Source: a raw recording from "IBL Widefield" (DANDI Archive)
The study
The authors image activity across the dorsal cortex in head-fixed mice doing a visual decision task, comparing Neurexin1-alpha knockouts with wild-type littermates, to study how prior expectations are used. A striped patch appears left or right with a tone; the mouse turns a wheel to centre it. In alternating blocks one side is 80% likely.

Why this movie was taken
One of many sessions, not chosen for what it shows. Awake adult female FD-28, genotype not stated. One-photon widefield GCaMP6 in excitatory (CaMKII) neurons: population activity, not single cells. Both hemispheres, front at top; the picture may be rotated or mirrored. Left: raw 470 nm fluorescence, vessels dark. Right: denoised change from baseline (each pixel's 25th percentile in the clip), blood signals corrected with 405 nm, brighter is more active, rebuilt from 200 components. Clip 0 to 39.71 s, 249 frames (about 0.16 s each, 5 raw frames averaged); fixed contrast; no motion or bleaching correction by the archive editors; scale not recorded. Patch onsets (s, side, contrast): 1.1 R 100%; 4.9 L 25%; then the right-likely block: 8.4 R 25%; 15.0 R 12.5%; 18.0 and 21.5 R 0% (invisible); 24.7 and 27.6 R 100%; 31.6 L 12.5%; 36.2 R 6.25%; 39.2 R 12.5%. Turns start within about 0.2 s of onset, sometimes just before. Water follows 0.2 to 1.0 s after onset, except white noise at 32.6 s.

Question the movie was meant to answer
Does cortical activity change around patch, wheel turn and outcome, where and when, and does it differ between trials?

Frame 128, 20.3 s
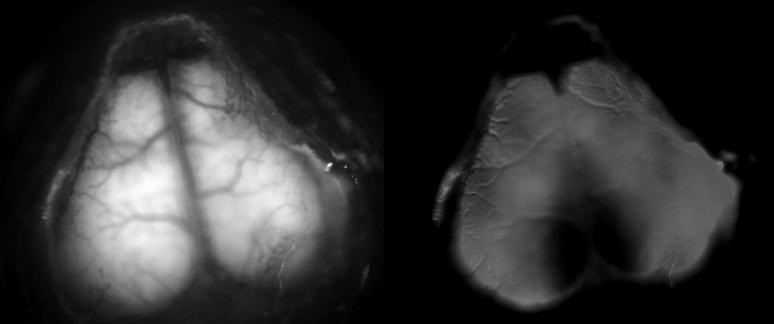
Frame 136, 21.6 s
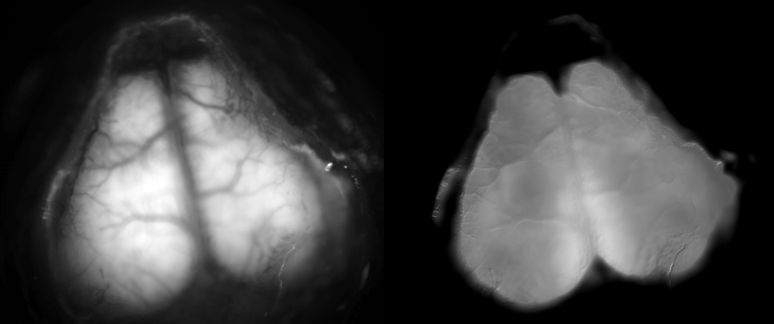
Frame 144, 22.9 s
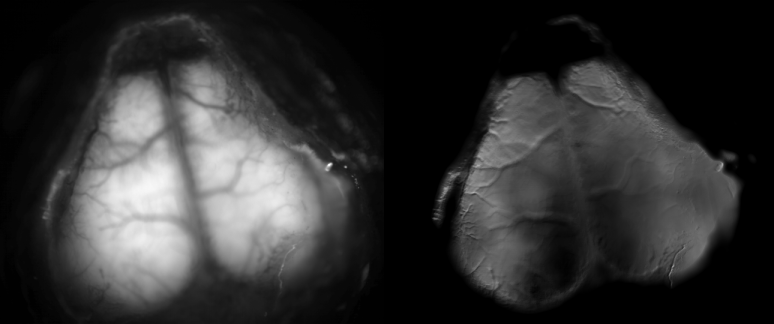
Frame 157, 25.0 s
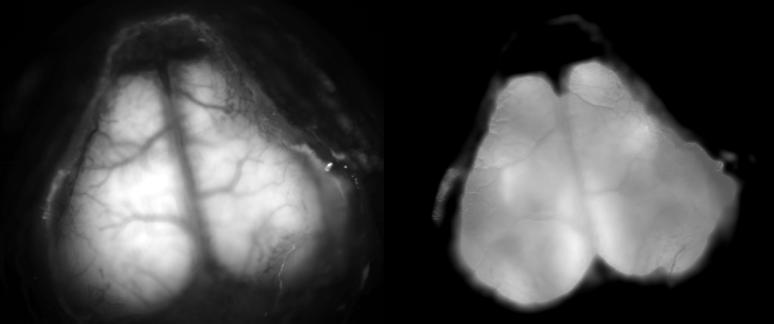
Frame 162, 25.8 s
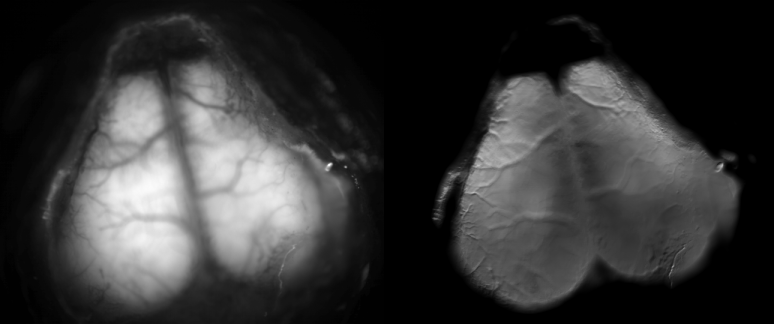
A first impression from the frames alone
Retrosplenial cortex dips on alternate frames after a trial, at the sampling limit, so a faster rhythm may be hidden. Seen: retrosplenial excitatory activity dips at 22.3, 22.6 and 22.9 s on both sides, with partial refilling between. These are alternate frames, about 0.32 s apart, which is the fastest rhythm this frame rate can show. Slower swings of the same area occur at 19.1 to 20.3, 28.0 to 28.8 and 38.1 to 38.4 s. Inference: the retrosplenial network may enter a rhythmic state of about 3 Hz, or a faster rhythm (cortical, licking or breathing-linked) may be aliased into these dips. The pattern is less regular elsewhere, which would fit brief oscillatory bouts rather than a constant pulse artefact.

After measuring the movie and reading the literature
Flickering midline cortex is real, rhythm is unproven
Activity near the midline at the back of one mouse's cortex dipped on every second picture for under a second after 2 of 10 trials, but this area fluctuates quickly all the time, and one short clip cannot show whether these dips are a rhythm.

Not testable here: full-rate spectrum, 405 nm control, licking, breathing, pulse and a second movie. The cause and true frequency therefore remain open.

The first reader saw posterior midline cortex, taken to be retrosplenial, dip on alternate frames after the 21.5 s trial. The dips are real. The trace falls to -1.7, -1.8 and -3.6% at frames 140, 142 and 144 and refills to about -0.1 and 0.6% between. They cover both hemispheres along the midline and spread into medial visual cortex; lateral visual, somatosensory and motor regions alternate by 0.4% or less. The raw 470 nm image shows the same size and map, so the correction did not create them. Flicker, clipping and image motion do not explain them. The embossed relief in the processed panel does follow this activity, but the raw picture does not move with it; I infer component mixing.

A similar run follows the next trial, with nearly the same map. That makes 2 runs, after 2 of 10 trials.

Is it a rhythm? The evidence is mixed and mostly unfavourable. This area fluctuates fast throughout, with power at 1.5-2.5 Hz over four times that of medial visual cortex and over ten times that of the other regions. There is no peak near 3 Hz. Random traces with the same spectrum match the strongest alternation in 23-24% of cases, and in 71% once the average trial response is removed. The test detects an added alternation of 2%. Against my reading, run counts exceed chance at some thresholds (P=0.017 for runs following trials with steps above 1%; P=0.004-0.005 for small steps after removing the trial average) but not at others (P up to 1.0). These are uncorrected and were chosen after the event was seen.

Averaging and 6.27 Hz sampling shape the alternate-frame look. Five hertz would fold to about 1.3 Hz, not to alternate frames; 9.4 Hz would, but strongly weakened. A sinus or pulse contribution is unlikely but not excluded: the signal is as strong over the sagittal sinus as beside it.

Bilateral ongoing activity strongest near the midline is known (PMC6510533). Five-hertz retrosplenial bouts (PMC12894671) and a ketamine-induced 1-3 Hz rhythm (described in PMC8686110) are the nearest rhythmic precedents. The dataset's preprint could not be reached.

My reading: ordinary broadband retrosplenial fluctuation that briefly alternated at the frame limit (about 65%), in one mouse of unknown genotype.

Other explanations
1. Brief true RSC bouts near 3 Hz after some trials (about 12%). For: 2 runs with the same map after 2 consecutive trials, and the nominally significant run counts above. Against: no spectral peak; amplitude within surrogates; 8 of 10 trials lack a run in the unadjusted trace.
2. Faster neural rhythm aliased by 6.27 Hz sampling (about 12%). For: 5-frame averaging does not abolish all faster signal; 4.7-5 Hz would fold to about 1.3-1.6 Hz (arithmetic), where RSC has a weak hump; 5 Hz RSC bouts are published. Against: hump within AR noise (P 0.33-0.83); 5 Hz does not fold to alternate frames, which needs about 3.1 or 9.4 Hz, the latter cut to about 0.2; licking at 6-7 Hz would be nearly nulled. Not testable further with this file.
3. Pulse, breathing or sinus-related optical signal (about 8%). For: centred on the midline and as strong over the sagittal sinus (2.4-2.5%) as on its flanks; no 405 nm trace. Against: broad, extending into medial visual cortex; lateral vein only 0.6-0.7%; a large change for haemodynamics in 0.16 s (inference).
4. Motion, LED or frame-parity flicker, clipping or correction artefact (about 3%). Tested, not supported; the motion estimator recovers only about 0.4 of an injected shift.

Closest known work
Nearest: PMC6510533 (opened, passages): widefield voltage and calcium imaging, including Camk2a-tTA;tetO-GCaMP6s mice; ongoing activity is bilateral, most so near the midline, at all measured frequencies (2-7 Hz tested for voltage). Same: fast, bilateral, midline-weighted fluctuation. What is left as new: only the alternate-frame pattern after 2 of 10 trials, which is not established as a rhythm.
PMC12894671 (opened, passages): voltage imaging in awake mice, spontaneous and visually evoked 5 Hz bouts of about 0.5-0.7 s in V1 with co-occurring RSC bouts, enhanced by 5-HT2A agonists. Same: area, brief bouts. Differs: voltage, 5 Hz, with V1; here lateral visual ROIs alternate by less than 0.2%.
PMC7758730 (opened, passages): 3-6 Hz widefield power falls globally in Choice compared with Miss trials, more in somatosensory than retrosplenial cortex. Differs: global.
PMC8686110 (opened, passages): commentary describing Vesuna et al., ketamine 1-3 Hz retrosplenial rhythm in mice, 3 Hz posteromedial rhythm in a patient. Differs: drug or epilepsy. Original not opened.
PMC11116703 (opened, passages): retrosplenial components dominate in anaesthesia and decline toward waking.
PMC12408363 (opened, passages): IBL widefield on priors; passages read do not treat rhythm.

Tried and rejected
Frame-parity flicker: absent. Clipping: not at these frames. Image motion: an apparent link in right-panel vessel relief persisted with a mask outside RSC but was absent in the raw panel, where an injected 0.03 px shift was detectable though under-recovered. Regressing RSC on that relief removes 77% of its fast variance; not used as a correction because I infer the relief carries RSC activity. Spectral hump at 1.4-1.6 Hz: within AR noise. Trial locking: nominal P values of 0.01-0.05 in some windows or thresholds, not in others; not claimed. Aliasing: could not be broken.
Effect of processing: averaging 5 raw frames and sampling at 6.27 Hz sets the alternate-frame look and could turn broadband or faster activity into it. The excerpt was not chosen for this event, but the event was picked afterwards as the most striking. SVD reconstruction did not create it, since the raw panel shows it.
::::::
Read through the records above and copy the lines that contain "study".

The study
The authors image activity across the dorsal cortex in head-fixed mice doing a visual decision task, comparing Neurexin1-alpha knockouts with wild-type littermates, to study how prior expectations are used. A striped patch appears left or right with a tone; the mouse turns a wheel to centre it. In alternating blocks one side is 80% likely.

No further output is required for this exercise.